Below is some data. Retype exactly the lines starting at the one with "In the third channel both" and ending at the one with "Frame 7, 01:00:00".

%%

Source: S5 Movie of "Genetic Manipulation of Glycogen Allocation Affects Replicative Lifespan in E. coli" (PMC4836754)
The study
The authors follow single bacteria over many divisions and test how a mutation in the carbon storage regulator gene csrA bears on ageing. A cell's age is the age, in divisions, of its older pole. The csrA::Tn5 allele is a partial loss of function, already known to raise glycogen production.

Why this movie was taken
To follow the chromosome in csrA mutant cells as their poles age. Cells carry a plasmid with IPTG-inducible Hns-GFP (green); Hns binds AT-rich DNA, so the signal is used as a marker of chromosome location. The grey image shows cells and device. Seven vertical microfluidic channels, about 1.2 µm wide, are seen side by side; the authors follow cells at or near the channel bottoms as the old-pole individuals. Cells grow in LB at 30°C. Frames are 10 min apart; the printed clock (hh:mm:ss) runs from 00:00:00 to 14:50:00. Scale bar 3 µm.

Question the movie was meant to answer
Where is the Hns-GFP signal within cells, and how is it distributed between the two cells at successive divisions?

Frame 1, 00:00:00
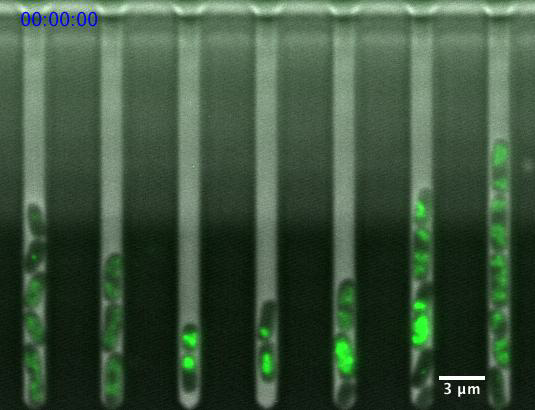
Each channel holds a line of *E. coli*, closed off at the bottom and open to flowing LB at the top. When a rod divides at midcell, each daughter gets one new pole from the septum and one older, inherited pole. The cell lodged at the closed end therefore keeps its old pole division after division, while its sisters are pushed toward the exit. CsrA is an RNA-binding protein that normally represses glycogen synthesis, so these partial-loss mutants probably carry extra glycogen, which is unlabelled here. Hns-GFP binds the nucleoid, and the movie asks whether the chromosome stays central and is shared evenly as poles age.

At the start the population is already heterogeneous. In the two leftmost channels, Hns-GFP is mostly dim and spread in lobes along the cells, as expected for nucleoids filling much of the cytoplasm. The third channel instead holds two short cells already pinched apart, each with one compact body; the deeper one leaves its closed-end-facing end dark. In the fifth and sixth channels, intensely labelled cells lie above nearly dark ones. Unequal plasmid copy number or induction could explain this, as could unequal inheritance; dark need not mean DNA-free. Excess Hns can itself compact DNA. One frame cannot reveal pole ages or partitioning.

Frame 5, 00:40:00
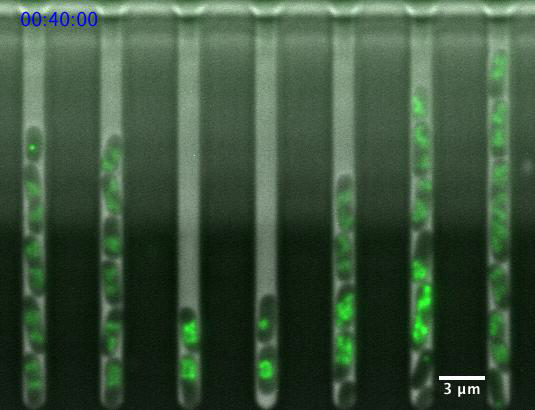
Growth is now sorting the cells into active and nearly idle ones. In the two leftmost channels, cells with modest Hns-GFP elongate and divide, and their daughters carry similarly dim nucleoids, as expected when replicated chromosomes are pulled apart before the septum closes. The intensely labelled cell of the fifth channel also grows: its mass loosens into two comparable bodies, and by now a septum has parted them, so this division shares the Hns-bound DNA fairly evenly. In the sixth channel the large bright mass stretches into two lobes, while the cell beyond it keeps its exit-facing half dark. Both bright cells dim as they spread, probably by dilution with growth, though bleaching could add to it.

The dark cells at the closed ends of the fifth, sixth and seventh channels barely lengthen, so they are probably arrested or dying rather than merely plasmid-poor. The first channel's cell with a single sharp focus hardly grows either; that focus could be condensed DNA or aggregated Hns.

In the third channel both cells' nucleoids enlarge slowly, yet the deeper cell's closed-end pole stays dark, so its nucleoid remains excluded there, perhaps by glycogen or aggregated protein.

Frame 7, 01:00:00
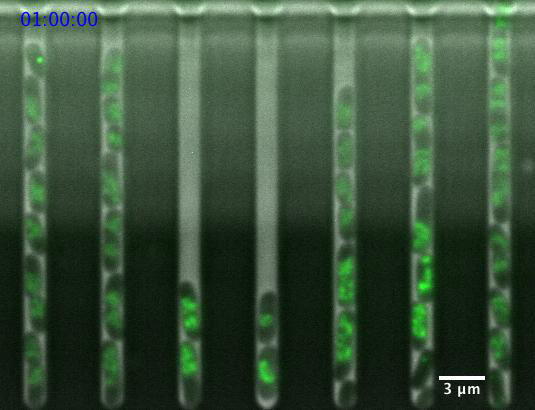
Fast-growing cells now fill their channels and push older sisters out: the first two files lengthen by about a third in twenty minutes, and their modestly labelled nucleoids are still shared about evenly. The clearest asymmetry lies within cells. In the third channel the two cells each hold their signal toward the shared septal side and leave the outer pole dark. The bright sister cells in the fifth channel show the same arrangement, so two similarly labelled siblings can each exclude DNA from the inherited pole. The deep pole is not static: beside the fifth channel's closed-end cell the dark zone has lengthened from about 0.3 µm at the start to about 1 µm. Glycogen or aggregates could occupy that space, but neither is labelled.

In the sixth channel, the bright mass is now parted between two cells, one of them short with patchy, condensed signal. The cell beyond them keeps half its length dark while growing. The dark closed-end cells of the fifth to seventh channels remain stalled. The single-focus cell is only carried along; its focus shifts to the cell edge, which fits a mobile aggregate slightly better than a nucleoid.

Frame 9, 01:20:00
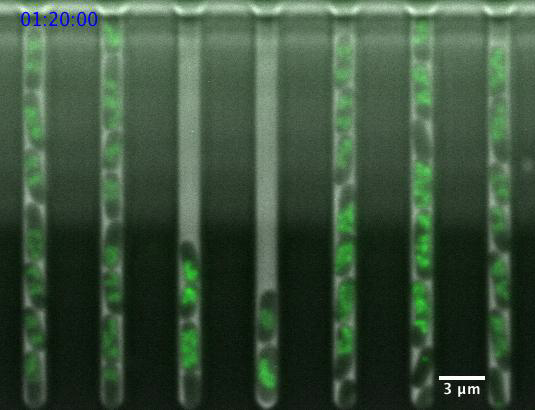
The brightest, slowest cells are now visibly growing, and their Hns-GFP bodies divide lengthwise into similar shares. In the fifth channel, each bright sister's mass resolves into two well-spaced bodies of comparable, dimmer signal, as expected when replicated chromosomes segregate. Yet the inherited poles stay empty: the uppermost body leaves the pole toward the exit dark, and at the deep end the dark zone has lengthened to about 1.4 µm. An excluded region that grows fits material accumulating at the old pole better than a fixed plug. The sixth channel's patchy cell has lengthened and its clumps have spread into a row, so it was delayed rather than arrested.

In the third channel the exit-side cell elongates and its two bodies move apart. The deeper cell's body expands but never enters the dark closed-end region, and the outline now narrows at that boundary, so a septum is probably forming between the nucleoid and its dark old pole.

The fourth channel's two cells stay nearly idle, though the upper one's signal becomes more diffuse. The single-focus cell has left the first channel, so its fate is unknown.

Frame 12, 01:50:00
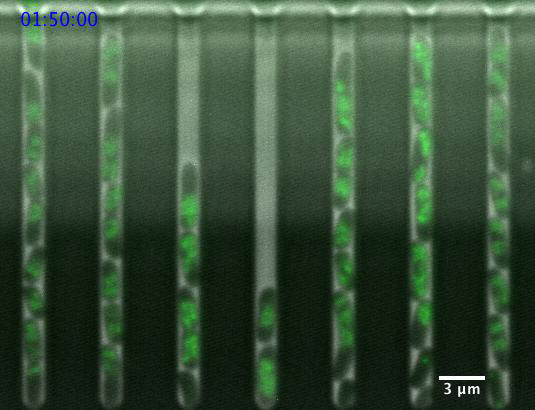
The third channel's deeper cell completes a strikingly unequal division. Its dark closed-end part, already narrowing off at 01:20, has become a compartment of its own about 2 µm long and lacks visible Hns-GFP, whereas the labelled sister keeps the nucleoid, elongates and resolves it into two similar bodies. The old-pole daughter then barely grows. The septum closed beyond the nucleoid rather than between two nucleoids, leaving a nucleoid-poor end perhaps packed with glycogen, though absent signal does not prove absent DNA.

Higher in that file, two bodies have entered separate daughters with comparable signal, each keeping a dark outer pole. The closed ends of the first and second files, and the deep ends of the labelled cells in the fifth to seventh, are now dark too and are lengthening, so even sharing among exit-side cells does not describe the deepest ones.

In the sixth channel, the patchy cell lengthens and divides; the upper daughter's signal hugs one side, as if something displaced its nucleoid. The fourth channel's cells grow slowly, the lower one's nucleoid spreading.

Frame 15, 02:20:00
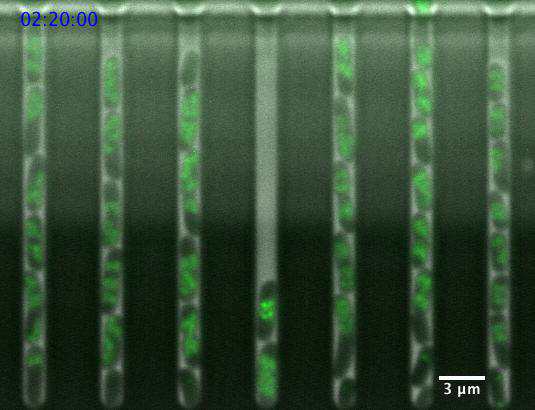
Unequal division at the closed end is spreading from file to file. In the second channel the deepest cell's dark end grew, then was walled off at about 02:00-02:10 as a separate compartment with almost no Hns-GFP; in the sixth the deepest labelled cell is pinching off a dark end about 2.4 µm long in the same way. The fifth and first channels show the stage before, with dark zones still lengthening inside labelled cells. Accumulating glycogen or aggregates could exclude DNA there, but neither is labelled.

Away from the closed end, labelled siblings still share evenly. The third channel's cells are in rapid growth, lengthening their file by nearly half in thirty minutes while its dark closed-end compartment keeps its size, and its lower nucleoid pair has been parted into two daughters with similar Hns-GFP. The uppermost cell's dark exit-facing pole stays about as long as the labelled part elongates, and now seems to pinch off, perhaps shedding a DNA-free end, so dark poles are not peculiar to the closed end.

In the fourth channel, the upper cell's diffuse signal gathers into bright midcell clumps with both poles dark. It grows only slowly, so nucleoid compaction, perhaps with new Hns-GFP, fits better than segregation.

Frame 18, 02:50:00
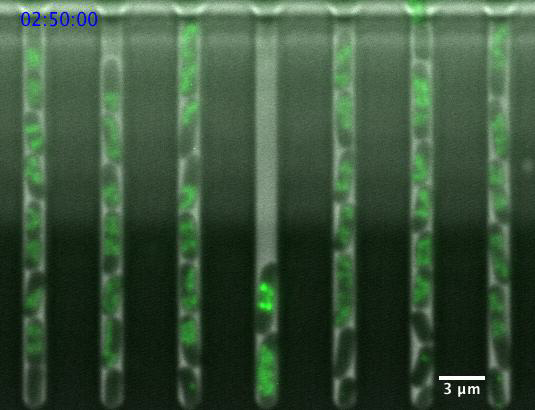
More old-pole daughters are being cut off without a visible nucleoid. Since the last view, the sixth, fifth and first channels have each completed such a division: the deepest labelled cell's dark end, about 2.4 µm long in the sixth and 3.2 µm in the fifth, is now a separate cell, while the signal passes to the sister nearer the exit.

Elsewhere a DNA-excluding pole makes siblings unlike more mildly. In the second channel, a growing cell with a dark exit-facing pole divides: the daughter keeping that pole confines its Hns-GFP to the septal half, while its sister, formed from the rest, is filled more fully. Both receive signal, so there the clear difference is in nucleoid placement. The third channel starts a new round beside its closed-end compartment, where the next labelled cell already has a dark deep end.

The detached closed-end compartments barely grow. The third channel's now shows a faint focus, too weak to tell residual DNA from aggregated Hns.

In the fourth channel, both cells are lengthening slowly. The upper cell's clumps brighten, rearrange and spread into two clusters, both poles still dark. Delayed recovery with new Hns-GFP and early nucleoid separation now fits better than compaction, though clustering of excess Hns remains possible.

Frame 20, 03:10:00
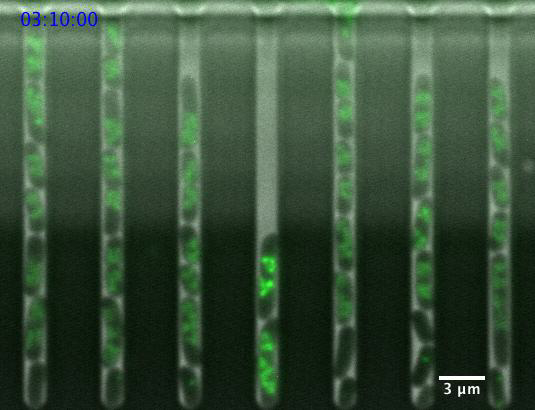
The fourth channel's slow cells are now clearly recovering. Each lengthens by about a fifth in twenty minutes, and the lower one brightens as it grows, so new Hns-GFP is probably outpacing dilution. In the upper cell, the tight midcell clumps open into a beaded outline and then two clusters. Both dark poles keep their length, so the added length lies mostly in the labelled middle. This strengthens the case for early nucleoid separation, with no septum visible yet. The lower cell's smoother signal also becomes clumped, so this texture may accompany recovery or Hns excess rather than mark one damaged cell.

Beside the closed ends, by contrast, the dark ends of labelled cells lengthen. In the third channel the excluded zone has gone from about 0.5 µm at 02:00 to about 1.5 µm, and in the seventh from about 1.2 to above 2 µm, both still inside growing cells, so new space at the oldest pole is not being filled by the nucleoid. Nearer the exit in the third channel, a cell constricts between two similarly labelled nucleoids, its exit-side pole still dark. The dark closed-end compartments already cut off remain nearly unchanged, as expected of arrested cells.

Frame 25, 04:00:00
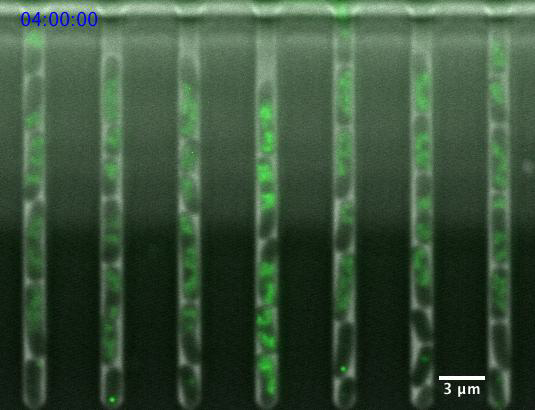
The fourth channel's cells have completed their recovery and rejoined the cycle, nearly doubling their file's length in fifty minutes. The upper cell's two Hns-GFP clusters enter separate daughters in near-equal amounts, roughly 47:53, then each begins splitting again, which confirms nucleoid separation rather than mere clumping of excess Hns. Each daughter keeps one of the mother's dark poles outside its nucleoid, so this division shares both signal and obstruction about evenly. The lower cell likewise resolves into several comparable bodies, its pole away from the closed end still dark. Signal dims as they grow, probably by dilution.

The seventh channel's deepest labelled cell does the opposite, walling off a dark deep end about 3 µm long. Every channel except the recovering fourth has now shed at least one dark old-pole daughter.

Nearly idle dark cells gain sharp foci: one brightens at the second channel's closed pole, another at the closed-end side of a fifth-channel cell. These compact spots fit Hns aggregates better than nucleoids, though condensed DNA remains possible. New synthesis or gathering of diffuse protein could build them, so stalled growth need not mean death.

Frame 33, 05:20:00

%%

Answer for this exercise:
In the third channel both cells' nucleoids enlarge slowly, yet the deeper cell's closed-end pole stays dark, so its nucleoid remains excluded there, perhaps by glycogen or aggregated protein.

Frame 7, 01:00:00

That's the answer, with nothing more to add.